博物學與文學之間的關(guān)系,是一個既古老又新鮮的話題,尤其在當下的“博物學”研究復興中具有獨特的意義。不過細察之,今天與“博物文化”相關(guān)的學術(shù)類目,至少包含以下幾種:中國傳統(tǒng)文化背景下的名物學、西方博物學、博物館學與作為博物學分支之一、輔助手段的博物畫(或稱之為博物學插圖)。簡要地從上述不同向度進行異質(zhì)性、綜合性辨析,顯然比籠統(tǒng)地談“博物學”這個概念,更有益于精準而透辟地探討“博物文化”對于文學潮流、文學創(chuàng)作的影響。要言之,上述幾種向度既有重合又有交叉,并由此塑造了一種本深末茂的“博物詩學”。
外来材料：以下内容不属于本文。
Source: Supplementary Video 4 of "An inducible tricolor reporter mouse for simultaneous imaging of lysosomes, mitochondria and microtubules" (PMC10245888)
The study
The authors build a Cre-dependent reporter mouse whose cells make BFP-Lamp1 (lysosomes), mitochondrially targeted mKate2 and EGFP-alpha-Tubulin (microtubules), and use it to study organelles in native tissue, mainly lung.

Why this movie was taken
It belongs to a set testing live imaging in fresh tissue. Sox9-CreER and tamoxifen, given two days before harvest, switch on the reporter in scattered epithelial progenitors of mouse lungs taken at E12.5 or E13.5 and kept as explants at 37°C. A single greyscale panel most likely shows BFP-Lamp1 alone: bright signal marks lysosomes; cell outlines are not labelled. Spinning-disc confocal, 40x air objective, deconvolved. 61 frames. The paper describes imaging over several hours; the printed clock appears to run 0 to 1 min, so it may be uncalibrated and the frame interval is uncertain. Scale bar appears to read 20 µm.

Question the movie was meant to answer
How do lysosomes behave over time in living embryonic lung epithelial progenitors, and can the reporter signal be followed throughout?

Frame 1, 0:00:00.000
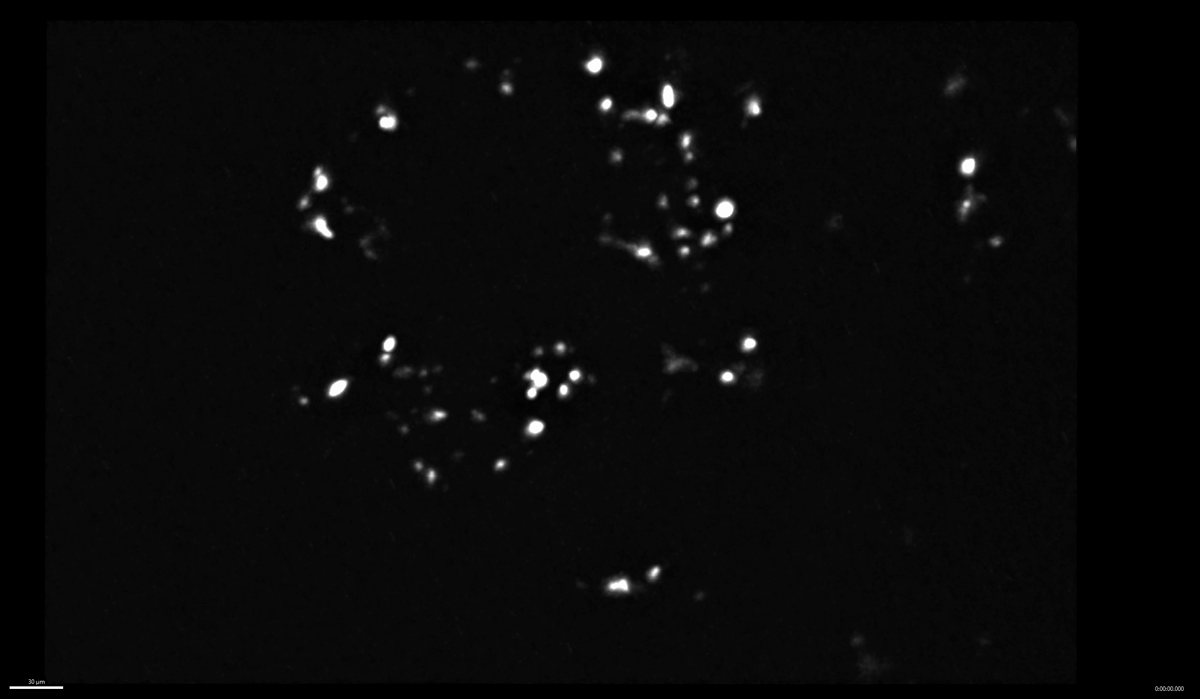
The Sox9-positive progenitors at the tips of the embryonic lung's branching epithelium divide and build new airway, and their lysosomes handle degradation and nutrient sensing as they do so. Lamp1 is a heavily glycosylated protein of the lysosomal membrane, also present on late endosomes, so BFP-Lamp1 reports where these compartments are, not whether they are acidic or degrading. In other cells, kinesin and dynein carry lysosomes along microtubules in both directions (PMC9452499).

The reporter is on in a scattered subset of cells, as expected from tamoxifen-driven recombination. The companion tubulin view of the same field outlines them: tapered, elongated cells form a ring with their narrow ends pointing inward, so the broad dark centre is probably the lumen side of a bud. In the upper arc of this ring, most Lamp1 signal starts in the outer, presumably basal, half of each cell. One lysosome sits on a thin process outside the ring's isolated lower cell.

The printed bar reads 30 µm, but it would make these cells about 60–90 µm long, against roughly 20–30 µm in E12.5 lung explants (PMC8570695), so it probably overstates distances. By it the largest Lamp1 bodies would be about 10 µm wide. They are probably tight clusters or swollen endolysosomes, enlarged further by saturation and blur.

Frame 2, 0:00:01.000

參照揚之水的觀點,中國傳統(tǒng)的“名物學”大致有兩個主要特征:
1.多識而雜——不僅僅局限于“鳥獸草木”范疇的植物與動物,而是“自天文地理,宮室器用,山川草木,鳥獸蟲魚,靡一不具”,因而從一開始就帶有多識博聞、校名述異的廣義博物學色彩,參照今天的科學分類體系大概包含了植物學、動物學、天文學、地理學、礦物學、建筑學、服飾學、器物學、醫(yī)藥學、考古學、人類學、社會學、歷史學、哲學、文學、語言學等,是一個非常寬泛的“博物學”概念,在不同的歷史階段中又往往帶有注釋經(jīng)典、訓詁文獻、考訂語言的“經(jīng)學”“小學”特征;而其中“述異博奇”這一特性又與經(jīng)史子集之“子部”中“小說”類存在密切關(guān)聯(lián),譬如《夢溪筆談》《山海經(jīng)》中對神話傳說、奇禽異木的浪漫主義描述。這些都決定了“名物學”蕪雜原生地兼具(同時也是不徹底地呈現(xiàn))自然主義、人文主義和浪漫主義色彩——一方面如果僅從現(xiàn)代科學分類體系、啟蒙的意義上來講是有邏輯缺陷的;一方面又因此包容萬象、體類繁多、引人遐思。
2.托諷比興——博識多聞、校名述異的目的,說到底是“通詩人之旨意,而得其比興之所在”。感物言情、寄物陳思、格物見史,是“名物學”中“博”以通詩、賦物以“名”的內(nèi)在樞機。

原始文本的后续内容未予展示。